I’m gradually emerging from the intensity and focus of the Columbia Invitational.

This year’s version went very well; Matty Skillz put forth a fine showing together with his agile assistants David Yin and Caitlin Halprin. They all fundamentally got it. I like it when I can run tournaments where the folks I’m helping understand the purpose and the aim of a tournament, and I don’t have to have arguments about priorities and investment in the future and showing the kids a good time versus profit. Some college teams, like Columbia, want to really put on a good time and if they make a little money on the side, then that’s terrific. Others are driven solely by profit.

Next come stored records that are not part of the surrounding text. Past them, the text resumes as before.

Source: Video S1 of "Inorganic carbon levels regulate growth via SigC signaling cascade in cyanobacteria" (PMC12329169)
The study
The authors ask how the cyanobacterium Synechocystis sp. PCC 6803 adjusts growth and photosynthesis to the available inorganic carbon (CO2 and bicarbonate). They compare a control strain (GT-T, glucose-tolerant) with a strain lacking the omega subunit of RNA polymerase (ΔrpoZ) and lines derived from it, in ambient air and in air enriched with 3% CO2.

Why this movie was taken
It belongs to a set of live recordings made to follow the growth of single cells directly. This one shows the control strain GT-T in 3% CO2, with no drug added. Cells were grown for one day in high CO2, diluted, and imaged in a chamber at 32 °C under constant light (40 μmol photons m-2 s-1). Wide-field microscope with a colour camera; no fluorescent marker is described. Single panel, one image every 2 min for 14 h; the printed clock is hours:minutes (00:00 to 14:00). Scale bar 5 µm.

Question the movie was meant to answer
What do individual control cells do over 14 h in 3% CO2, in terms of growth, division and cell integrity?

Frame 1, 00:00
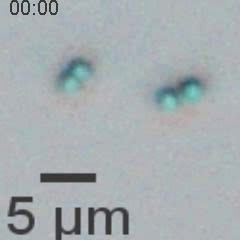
These are Synechocystis cells, single-celled cyanobacteria that live by photosynthesis. Thylakoid membranes carrying chlorophyll and phycobilisomes capture light to make ATP and NADPH, which Rubisco in the carboxysomes uses to fix CO2 into new cell material. In ambient air, cells spend energy pumping in bicarbonate to feed Rubisco. At 3% CO2 that need should ease, so light at this modest intensity may limit growth more than carbon does. A growing coccoid cell enlarges, an FtsZ ring directs constriction at its middle, and a septum separates two daughters. The movie tests how steadily undisturbed control cells repeat this cycle and whether they stay intact, giving a baseline for the strain lacking the omega subunit of RNA polymerase.

The recording starts with two doublets, both in or just past division. The left one is compact, about 3 µm long, its two lobes pressed together with a shallow notch, so its septum is probably still closing or newly closed. The right one is longer, about 4 µm, with a deep cleft between two rounded lobes, so it is further along; whether the cytoplasms are already separate cannot be resolved. All four lobes keep strong pigment contrast and a defined outline, with no sign of lysis. One frame cannot show growth rate.

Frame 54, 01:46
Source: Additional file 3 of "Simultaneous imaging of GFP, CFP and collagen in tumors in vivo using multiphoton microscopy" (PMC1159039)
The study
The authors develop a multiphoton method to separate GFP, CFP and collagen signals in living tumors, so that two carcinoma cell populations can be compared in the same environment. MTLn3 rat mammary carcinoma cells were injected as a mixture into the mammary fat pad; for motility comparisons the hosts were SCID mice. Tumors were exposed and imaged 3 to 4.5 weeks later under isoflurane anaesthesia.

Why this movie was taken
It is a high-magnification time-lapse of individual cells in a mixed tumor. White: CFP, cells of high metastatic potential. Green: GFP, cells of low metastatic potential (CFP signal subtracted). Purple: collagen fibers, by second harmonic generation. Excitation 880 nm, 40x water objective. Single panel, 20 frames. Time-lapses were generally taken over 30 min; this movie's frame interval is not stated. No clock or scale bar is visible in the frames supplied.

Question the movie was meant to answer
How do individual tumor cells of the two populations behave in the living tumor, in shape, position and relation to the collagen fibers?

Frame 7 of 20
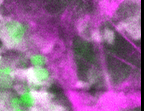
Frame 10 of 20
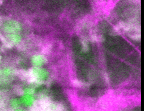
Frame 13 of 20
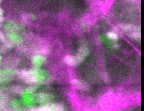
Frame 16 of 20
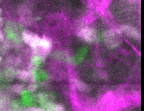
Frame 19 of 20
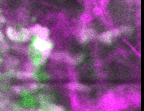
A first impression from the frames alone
A thin CFP-channel cell turns, crosses the collagen band and heads inward to the nest, fast enough to question its identity. Seen: a blunt finger enters the compartment at frame 10, hooks toward the band (frames 12-13), puts a bright front on the band (13), broadens beyond it (14) and clears its rear from the compartment (15). The collagen nearby hardly moves. The stretched body is clearly thinner than the GFP tumor cells. Inference: if the 20 frames span the usual 30 min and a GFP cell is 10-15 micrometres across, three diameters in five frames is roughly 4-6 micrometres per minute. That would suit a fast amoeboid carcinoma cell or a host leukocyte better than slow mesenchymal crawling. The inward direction is also unexpected for cells chosen for metastatic spread. The interval and scale are not stated, so the speed is conditional.

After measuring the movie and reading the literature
Fast cancer cell movement, already shown in paper
One cyan-labelled cell, most likely a cancer cell, squeezes along a curved path across a collagen band toward a tumor nest at about 2 to 6 micrometres per minute, an event the authors themselves outlined, timed and described as fast amoeboid movement along a path shared by two such cells.

The movement is real, and the authors already published it: one crossing by one cell, in one movie. What cannot be tested here is identity and depth: there are no z-stacks, spectra, host-cell marker or vessel label.

Seen. A white (CFP) finger enters the stromal compartment at frame 10, lengthens, bends toward the collagen band at frames 12-13, extends beyond it at frame 14, and its rear clears at frame 15. The front advances in order at every threshold from 15 to 40, and none of five displaced control paths shows an advance. 

Timing. Figure 4D prints these frames at 0, 3, 6 and 9 min (frames 12, 14, 16, 18, matched by eye) with a 25 um bar, giving 1.5 min per frame and about 0.61 um per pixel. The front moves about 1.6 to 5.7 um/min, mean 3.5.

Meaning. The paper describes amoeboid cells with edges up to 8 um/min and cells following the same path, citing this movie. Fast fronts of 22-250 um/h are known in another mammary carcinoma model. The mean speed therefore does not question carcinoma identity, though one step exceeds that range. A leukocyte is not excluded but nothing except speed suggests it. One inward track does not conflict with a population's metastatic label.

Against. The field is not still: upper collagen shifts about 19 px and the SHG pattern changes, though the bottom mass is fixed. The cell is not reliably thinner than GFP cells. A nest blob precedes the front at frame 14 with a signal gap between them, so the last leg is ambiguous, although no CFP body remains on the path at frame 16. A second CFP occupant appears to jump about 29 px in one frame, so later frames may include out-of-plane entry. 

Left over. At frames 16-17 a green-only occupant lies on the path between the two CFP cells; it shows in the printed 6 min panel, unmarked. The nearest opened work is co-invasion of invasive and poorly invasive melanoma cells on matrix tracks. But the green fills about 24 um within one frame, dim green was in that compartment before, and mean green over the patch dips. Travel along the path is therefore not shown; it is a single-event lead at about 25%.

Decisive test: raw simultaneous channels in z-stacks, with host myeloid and vessel labels.

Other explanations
1) Focus drift revealing stationary cells in turn, about 12%. For: SHG changes, top-right block shifts, later one-frame appearances on the path. Against, for f10-15: strict order, rear clearing, fixed bottom SHG.
2) Host leukocyte (autofluorescence or engulfed CFP), about 5%. For: speed. Against: bright CFP-channel body, size near small GFP tumor cells, speed reported for tumor cells. Untested by marker.
3) Passive transport in a lymphatic or vessel, about 3%. For: fixed, re-used curve. Against: slow, deforming front. Untested by vessel label.
Separate issue: the authors' 3->6 min link (f14->f16) is ambiguous because a nest blob precedes the front, though the body has left the path by f16. This does not affect the f10-14 speed.

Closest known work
PMC1159039 (opened): same event, cells, speed class and path; left over are only the unmarked green occupant and the early nest blob. PMC4227649 (opened): fast locomotion of MDA-MB-231 cells in vivo, singly or in streams, 22-250 um/h; different line, no mixed tumor populations. PMC8234170 (opened, passages): streaming on fibers; MTLn3 1.2 um/min on 1D fibers in vitro; alternating tumor cells and macrophages. PMC4542310 (opened, passages): invasive and poorly invasive melanoma cells co-invade on ECM tracks in zebrafish xenografts; nearest to the green-occupant lead, but different tumor and end-point invasion assays rather than a single shared path filmed in minutes. PMC9343607 (abstract only): 4T1 and 67NR cooperative invasion in spheroids. PMC3908591 and PMC3113666 (multicellular streaming) could not be opened; titles from a reference list.

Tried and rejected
An earlier reading that red drops below its pre-arrival level at f16 was an artefact of SHG fading: after fade correction it returns to about baseline. Earlier f15 front speed dropped as threshold-dependent. Whole-frame phase correlation gave near-zero shift despite visible local shifts; replaced by patch matching. Band narrowing not supported by half-width at y=70. Segmentation after f15 merges with the nest; no cell-level track claimed. Drift of the dark scan stripe (row 96->80) has no assigned cause. Additional file 1 tracker is crude.

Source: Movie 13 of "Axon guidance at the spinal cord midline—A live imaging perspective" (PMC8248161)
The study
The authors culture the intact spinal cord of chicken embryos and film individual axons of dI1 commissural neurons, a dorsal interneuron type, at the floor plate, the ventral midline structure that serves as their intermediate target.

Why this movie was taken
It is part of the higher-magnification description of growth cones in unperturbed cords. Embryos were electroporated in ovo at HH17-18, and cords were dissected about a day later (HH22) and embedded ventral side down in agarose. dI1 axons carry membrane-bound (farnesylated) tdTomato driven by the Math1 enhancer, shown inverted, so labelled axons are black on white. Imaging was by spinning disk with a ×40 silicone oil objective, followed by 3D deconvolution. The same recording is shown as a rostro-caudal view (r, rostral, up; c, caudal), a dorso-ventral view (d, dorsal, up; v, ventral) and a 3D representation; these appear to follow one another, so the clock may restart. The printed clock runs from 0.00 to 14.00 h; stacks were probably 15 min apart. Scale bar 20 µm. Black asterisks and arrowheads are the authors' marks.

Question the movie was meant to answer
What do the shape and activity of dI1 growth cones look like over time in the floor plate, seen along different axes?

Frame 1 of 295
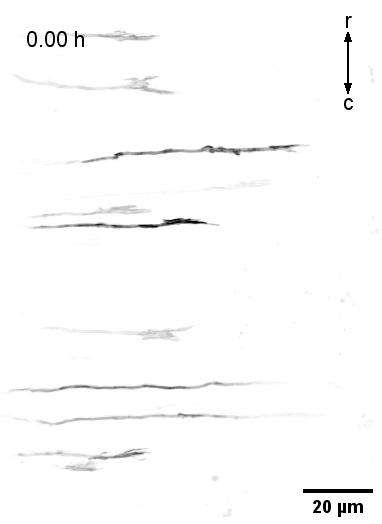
DI1 commissural neurons sit in the dorsal spinal cord and send their axons ventrally to the floor plate, an intermediate target. From other work, floor plate cells attract these axons with cues such as netrin-1 and Shh; contacts between axonal and floor plate adhesion molecules then permit entry, and changing receptors such as Robo make the growth cones sensitive to repellents like Slit, so they leave on the far side and, in chick, turn rostrally. The growth cone is the sensor and motor here: actin-driven filopodia and lamellipodia sample the surroundings while microtubules consolidate the shaft behind. Farnesylated tdTomato coats the membrane, so even fine protrusions can be seen, and the film asks how these shapes change during the crossing.

At the start, about ten sparsely labelled axons are growing across the cord from the same side, nearly parallel and perpendicular to the rostro-caudal axis, so none has visibly turned. They are at different stages: several end in splayed growth cones roughly 10–15 µm long with forked, finger-like protrusions, while others already extend much farther as thin shafts, whose visible ends may lie at the limit of the imaged depth rather than be true tips. Most protrusions point along the direction of travel, suggesting that growth is strongly channelled. Differences in label intensity probably reflect reporter expression or depth, not activity.

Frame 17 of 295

I have little interest in the long term in the latter sort of tournament; they’re impossible to improve over the long term.

If I’m not arguing that point with college hosts, I can spend more time refining the actual tournament. My role in these things is to remember last year’s mistakes and victories, and attempt to repeat the latter while avoiding the former. If we all agree on the ideal — showing a good time to the kids who attend — then the details are all we need worry about. When priorities conflict, I get gravely unhappy, not least because then last year’s problems aren’t fixable because the host schools do not care about them much. I also tend to start spending ridiculous amounts of money on meals and other frills.

This year’s college crop was 2 out of 3 on the attitude front, which is a good sign for the college tournament world. The odd ones out, those Yalies, I think are coming around as well. I hope they’re not just doing it out of fear that I’ll abandon them (which I would), but because they recognize the genuine value of their tournament.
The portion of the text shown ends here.